Leave no picture in, and give every entry again exactly.

──────── Data records

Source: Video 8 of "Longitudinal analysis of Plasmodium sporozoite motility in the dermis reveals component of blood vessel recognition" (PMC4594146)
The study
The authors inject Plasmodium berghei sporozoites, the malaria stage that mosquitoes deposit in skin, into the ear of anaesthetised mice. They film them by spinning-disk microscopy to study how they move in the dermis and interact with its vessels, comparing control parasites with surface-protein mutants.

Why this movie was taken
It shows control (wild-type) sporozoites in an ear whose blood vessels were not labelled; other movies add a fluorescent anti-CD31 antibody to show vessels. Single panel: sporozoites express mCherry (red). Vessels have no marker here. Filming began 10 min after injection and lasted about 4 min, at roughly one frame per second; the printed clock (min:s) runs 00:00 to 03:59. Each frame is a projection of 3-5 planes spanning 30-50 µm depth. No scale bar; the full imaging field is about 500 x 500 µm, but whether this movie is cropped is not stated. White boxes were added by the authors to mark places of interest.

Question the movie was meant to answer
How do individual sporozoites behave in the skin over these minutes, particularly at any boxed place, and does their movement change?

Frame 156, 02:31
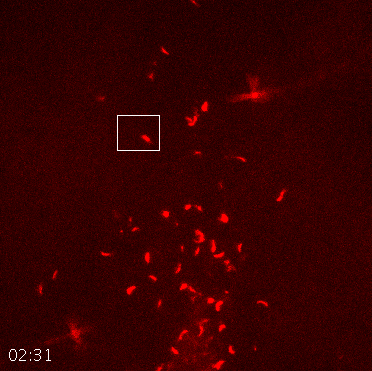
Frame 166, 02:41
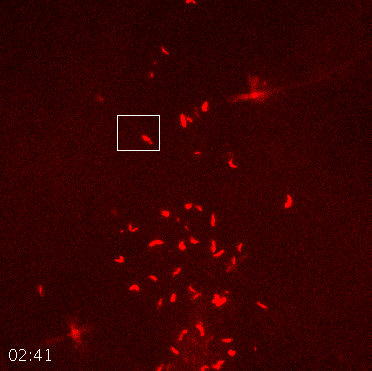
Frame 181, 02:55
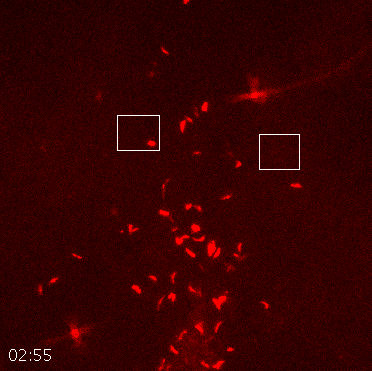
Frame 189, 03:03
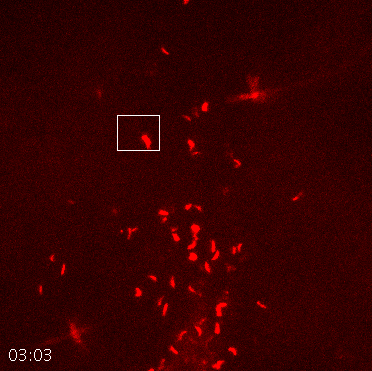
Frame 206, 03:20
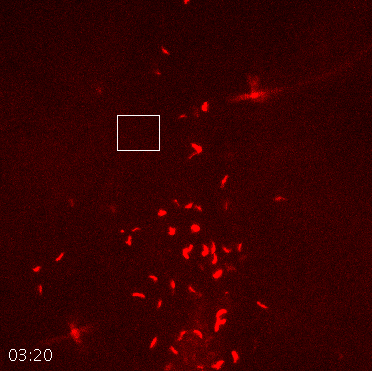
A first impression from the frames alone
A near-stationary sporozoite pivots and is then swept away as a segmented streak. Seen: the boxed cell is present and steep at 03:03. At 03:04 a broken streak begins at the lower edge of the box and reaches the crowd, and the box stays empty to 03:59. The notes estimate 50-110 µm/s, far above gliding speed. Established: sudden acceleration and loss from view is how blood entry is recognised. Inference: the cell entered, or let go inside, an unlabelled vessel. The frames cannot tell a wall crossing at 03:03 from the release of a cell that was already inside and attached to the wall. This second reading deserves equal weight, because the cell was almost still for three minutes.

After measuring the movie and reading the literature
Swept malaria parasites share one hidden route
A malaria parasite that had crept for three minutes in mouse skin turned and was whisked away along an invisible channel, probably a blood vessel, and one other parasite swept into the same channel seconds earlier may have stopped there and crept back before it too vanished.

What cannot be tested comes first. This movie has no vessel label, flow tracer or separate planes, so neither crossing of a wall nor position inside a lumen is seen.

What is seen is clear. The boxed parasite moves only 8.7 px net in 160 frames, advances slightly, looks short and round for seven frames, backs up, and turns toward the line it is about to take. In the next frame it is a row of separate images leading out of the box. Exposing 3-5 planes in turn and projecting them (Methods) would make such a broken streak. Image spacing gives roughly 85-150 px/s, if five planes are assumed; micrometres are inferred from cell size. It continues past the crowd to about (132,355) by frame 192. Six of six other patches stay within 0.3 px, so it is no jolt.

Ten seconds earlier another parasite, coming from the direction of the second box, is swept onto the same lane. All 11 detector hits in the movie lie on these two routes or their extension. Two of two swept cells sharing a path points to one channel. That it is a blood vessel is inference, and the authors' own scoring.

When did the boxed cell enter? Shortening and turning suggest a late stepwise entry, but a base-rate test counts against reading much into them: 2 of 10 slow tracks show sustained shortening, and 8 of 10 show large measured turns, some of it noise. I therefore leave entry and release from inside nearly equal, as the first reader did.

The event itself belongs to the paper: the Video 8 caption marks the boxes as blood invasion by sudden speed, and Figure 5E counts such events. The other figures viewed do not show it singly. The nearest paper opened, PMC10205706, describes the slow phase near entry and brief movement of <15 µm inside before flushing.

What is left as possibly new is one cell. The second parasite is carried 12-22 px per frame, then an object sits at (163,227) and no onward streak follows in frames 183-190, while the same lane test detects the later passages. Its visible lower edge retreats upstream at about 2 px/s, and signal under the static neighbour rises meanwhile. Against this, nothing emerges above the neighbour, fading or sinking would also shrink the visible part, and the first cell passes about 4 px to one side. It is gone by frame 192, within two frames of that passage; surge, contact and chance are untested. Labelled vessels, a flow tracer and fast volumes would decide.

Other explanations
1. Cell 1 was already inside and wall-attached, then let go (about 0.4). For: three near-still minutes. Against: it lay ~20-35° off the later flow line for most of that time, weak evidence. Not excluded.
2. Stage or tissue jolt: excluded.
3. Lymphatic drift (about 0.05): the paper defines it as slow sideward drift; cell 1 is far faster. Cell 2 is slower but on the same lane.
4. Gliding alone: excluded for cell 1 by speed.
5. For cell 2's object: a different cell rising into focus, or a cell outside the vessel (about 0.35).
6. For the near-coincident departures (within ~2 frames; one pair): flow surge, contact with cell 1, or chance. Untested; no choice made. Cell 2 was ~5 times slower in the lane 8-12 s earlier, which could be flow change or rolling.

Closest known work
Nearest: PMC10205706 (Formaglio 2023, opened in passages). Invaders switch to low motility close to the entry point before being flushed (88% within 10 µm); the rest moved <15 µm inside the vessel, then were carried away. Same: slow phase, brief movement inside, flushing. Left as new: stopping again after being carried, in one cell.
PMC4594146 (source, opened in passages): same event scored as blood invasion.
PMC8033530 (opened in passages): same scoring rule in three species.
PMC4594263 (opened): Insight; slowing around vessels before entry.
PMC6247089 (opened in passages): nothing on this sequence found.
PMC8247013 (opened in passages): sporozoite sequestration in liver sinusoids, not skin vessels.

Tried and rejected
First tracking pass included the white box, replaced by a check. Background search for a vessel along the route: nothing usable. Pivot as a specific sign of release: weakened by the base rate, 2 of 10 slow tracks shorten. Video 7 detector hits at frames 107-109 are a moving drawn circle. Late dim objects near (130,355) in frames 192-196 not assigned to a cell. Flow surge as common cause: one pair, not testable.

────────────────

- Finished exercise -
Source: Video 8 of "Longitudinal analysis of Plasmodium sporozoite motility in the dermis reveals component of blood vessel recognition" (PMC4594146)
The study
The authors inject Plasmodium berghei sporozoites, the malaria stage that mosquitoes deposit in skin, into the ear of anaesthetised mice. They film them by spinning-disk microscopy to study how they move in the dermis and interact with its vessels, comparing control parasites with surface-protein mutants.

Why this movie was taken
It shows control (wild-type) sporozoites in an ear whose blood vessels were not labelled; other movies add a fluorescent anti-CD31 antibody to show vessels. Single panel: sporozoites express mCherry (red). Vessels have no marker here. Filming began 10 min after injection and lasted about 4 min, at roughly one frame per second; the printed clock (min:s) runs 00:00 to 03:59. Each frame is a projection of 3-5 planes spanning 30-50 µm depth. No scale bar; the full imaging field is about 500 x 500 µm, but whether this movie is cropped is not stated. White boxes were added by the authors to mark places of interest.

Question the movie was meant to answer
How do individual sporozoites behave in the skin over these minutes, particularly at any boxed place, and does their movement change?

Frame 156, 02:31
Frame 166, 02:41
Frame 181, 02:55
Frame 189, 03:03
Frame 206, 03:20
A first impression from the frames alone
A near-stationary sporozoite pivots and is then swept away as a segmented streak. Seen: the boxed cell is present and steep at 03:03. At 03:04 a broken streak begins at the lower edge of the box and reaches the crowd, and the box stays empty to 03:59. The notes estimate 50-110 µm/s, far above gliding speed. Established: sudden acceleration and loss from view is how blood entry is recognised. Inference: the cell entered, or let go inside, an unlabelled vessel. The frames cannot tell a wall crossing at 03:03 from the release of a cell that was already inside and attached to the wall. This second reading deserves equal weight, because the cell was almost still for three minutes.

After measuring the movie and reading the literature
Swept malaria parasites share one hidden route
A malaria parasite that had crept for three minutes in mouse skin turned and was whisked away along an invisible channel, probably a blood vessel, and one other parasite swept into the same channel seconds earlier may have stopped there and crept back before it too vanished.

What cannot be tested comes first. This movie has no vessel label, flow tracer or separate planes, so neither crossing of a wall nor position inside a lumen is seen.

What is seen is clear. The boxed parasite moves only 8.7 px net in 160 frames, advances slightly, looks short and round for seven frames, backs up, and turns toward the line it is about to take. In the next frame it is a row of separate images leading out of the box. Exposing 3-5 planes in turn and projecting them (Methods) would make such a broken streak. Image spacing gives roughly 85-150 px/s, if five planes are assumed; micrometres are inferred from cell size. It continues past the crowd to about (132,355) by frame 192. Six of six other patches stay within 0.3 px, so it is no jolt.

Ten seconds earlier another parasite, coming from the direction of the second box, is swept onto the same lane. All 11 detector hits in the movie lie on these two routes or their extension. Two of two swept cells sharing a path points to one channel. That it is a blood vessel is inference, and the authors' own scoring.

When did the boxed cell enter? Shortening and turning suggest a late stepwise entry, but a base-rate test counts against reading much into them: 2 of 10 slow tracks show sustained shortening, and 8 of 10 show large measured turns, some of it noise. I therefore leave entry and release from inside nearly equal, as the first reader did.

The event itself belongs to the paper: the Video 8 caption marks the boxes as blood invasion by sudden speed, and Figure 5E counts such events. The other figures viewed do not show it singly. The nearest paper opened, PMC10205706, describes the slow phase near entry and brief movement of <15 µm inside before flushing.

What is left as possibly new is one cell. The second parasite is carried 12-22 px per frame, then an object sits at (163,227) and no onward streak follows in frames 183-190, while the same lane test detects the later passages. Its visible lower edge retreats upstream at about 2 px/s, and signal under the static neighbour rises meanwhile. Against this, nothing emerges above the neighbour, fading or sinking would also shrink the visible part, and the first cell passes about 4 px to one side. It is gone by frame 192, within two frames of that passage; surge, contact and chance are untested. Labelled vessels, a flow tracer and fast volumes would decide.

Other explanations
1. Cell 1 was already inside and wall-attached, then let go (about 0.4). For: three near-still minutes. Against: it lay ~20-35° off the later flow line for most of that time, weak evidence. Not excluded.
2. Stage or tissue jolt: excluded.
3. Lymphatic drift (about 0.05): the paper defines it as slow sideward drift; cell 1 is far faster. Cell 2 is slower but on the same lane.
4. Gliding alone: excluded for cell 1 by speed.
5. For cell 2's object: a different cell rising into focus, or a cell outside the vessel (about 0.35).
6. For the near-coincident departures (within ~2 frames; one pair): flow surge, contact with cell 1, or chance. Untested; no choice made. Cell 2 was ~5 times slower in the lane 8-12 s earlier, which could be flow change or rolling.

Closest known work
Nearest: PMC10205706 (Formaglio 2023, opened in passages). Invaders switch to low motility close to the entry point before being flushed (88% within 10 µm); the rest moved <15 µm inside the vessel, then were carried away. Same: slow phase, brief movement inside, flushing. Left as new: stopping again after being carried, in one cell.
PMC4594146 (source, opened in passages): same event scored as blood invasion.
PMC8033530 (opened in passages): same scoring rule in three species.
PMC4594263 (opened): Insight; slowing around vessels before entry.
PMC6247089 (opened in passages): nothing on this sequence found.
PMC8247013 (opened in passages): sporozoite sequestration in liver sinusoids, not skin vessels.

Tried and rejected
First tracking pass included the white box, replaced by a check. Background search for a vessel along the route: nothing usable. Pivot as a specific sign of release: weakened by the base rate, 2 of 10 slow tracks shorten. Video 7 detector hits at frames 107-109 are a moving drawn circle. Late dim objects near (130,355) in frames 192-196 not assigned to a cell. Flow surge as common cause: one pair, not testable.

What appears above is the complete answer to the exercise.